My hope was to be able to pass my vision as an already reputable brand to the next generation: An agency capable of doing twice as much with only half the resources and achieving measurable results by embracing projects, no matter how small, in a very strategic manner. The challenge, then, was to continue with the old school mastery of strategy (mine), while incorporating new communication methods broadly described as “digital” (my son’s).
What my son and I soon realized is that, when separate, ad agencies, media agencies and digital agencies were like 3-legged chairs. Combined, however, they formed a new species that I like to call “The Conversation Agency”, a model that merges an old school point of view—that advertising is not only about creativity, but also about structured communications—with the dynamic and interactive attributes of the modern digital media, mastered by young technical minds.

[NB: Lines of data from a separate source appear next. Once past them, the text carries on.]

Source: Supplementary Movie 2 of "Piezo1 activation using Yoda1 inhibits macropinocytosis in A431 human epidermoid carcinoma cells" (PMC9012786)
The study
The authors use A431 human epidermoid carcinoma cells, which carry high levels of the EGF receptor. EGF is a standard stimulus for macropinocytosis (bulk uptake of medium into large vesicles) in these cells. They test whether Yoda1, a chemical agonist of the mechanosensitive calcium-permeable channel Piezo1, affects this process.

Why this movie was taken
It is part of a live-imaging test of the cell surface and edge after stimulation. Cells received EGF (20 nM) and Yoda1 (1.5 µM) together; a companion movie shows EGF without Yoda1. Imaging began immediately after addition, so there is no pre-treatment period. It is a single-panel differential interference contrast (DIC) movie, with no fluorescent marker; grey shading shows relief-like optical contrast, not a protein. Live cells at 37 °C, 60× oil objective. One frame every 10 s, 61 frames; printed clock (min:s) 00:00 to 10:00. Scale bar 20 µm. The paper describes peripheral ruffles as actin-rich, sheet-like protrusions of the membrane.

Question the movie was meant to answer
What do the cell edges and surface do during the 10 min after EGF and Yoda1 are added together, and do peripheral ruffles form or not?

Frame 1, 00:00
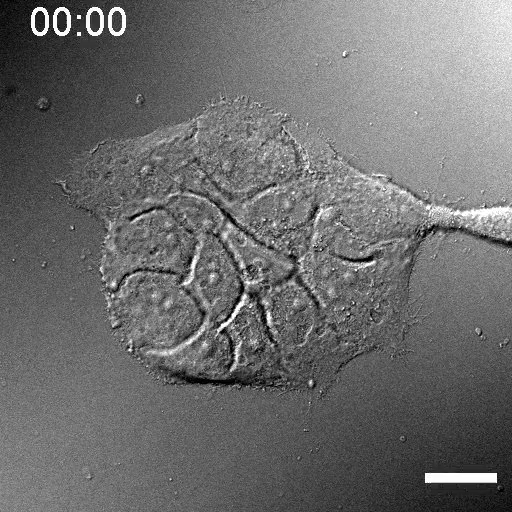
A431 carcinoma cells grow as tight epithelial islands, and this one holds roughly a dozen cells pressed together along curved junctions, with round nuclei and nucleoli visible in several. Only the outward-facing margins are free to protrude. In these cells, EGF binding to the abundant EGF receptor is known to activate PI3K and Rac, which drive branched actin assembly beneath the membrane. The resulting sheets lift and fold as ruffles, and some close around medium to form macropinosomes. Yoda1 favours opening of Piezo1, letting calcium in; the experiment asks whether that input changes the EGF response at the cell edge.

At time zero the island looks close to resting, since the stimuli have only just arrived. Its free margins are thin and mostly flat, carrying short spikes that are probably filopodia or retraction fibres. Concave edges at the lower right, and the thick process drawn out from the right side, suggest margins under tension between adhesion sites. A few short, wavy ridges near the upper margin and left tip could be small pre-existing ruffles or overlapping cell borders. No broad peripheral ruffle is evident. Small round profiles in a central cell may be vesicles, but DIC cannot identify them as macropinosomes.

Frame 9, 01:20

“The Conversation Agency” needs the combined skills of the three agencies: the creative excellence of the advertising agency, the analytical powers of the media agency, and the technical skills of the digital agency. But to integrate these separate abilities, we need to stop being ad men (and women) and become communicators again.
And so, I dusted off my old copy of Marshal McLuhan’s “The Message is the Medium” and as many marketing magazine cut outs I could find from my time at Leo Burnett during the 70s, and with my son, decided to list the skills we needed to re-learn in order to direct our clients in successful conversations.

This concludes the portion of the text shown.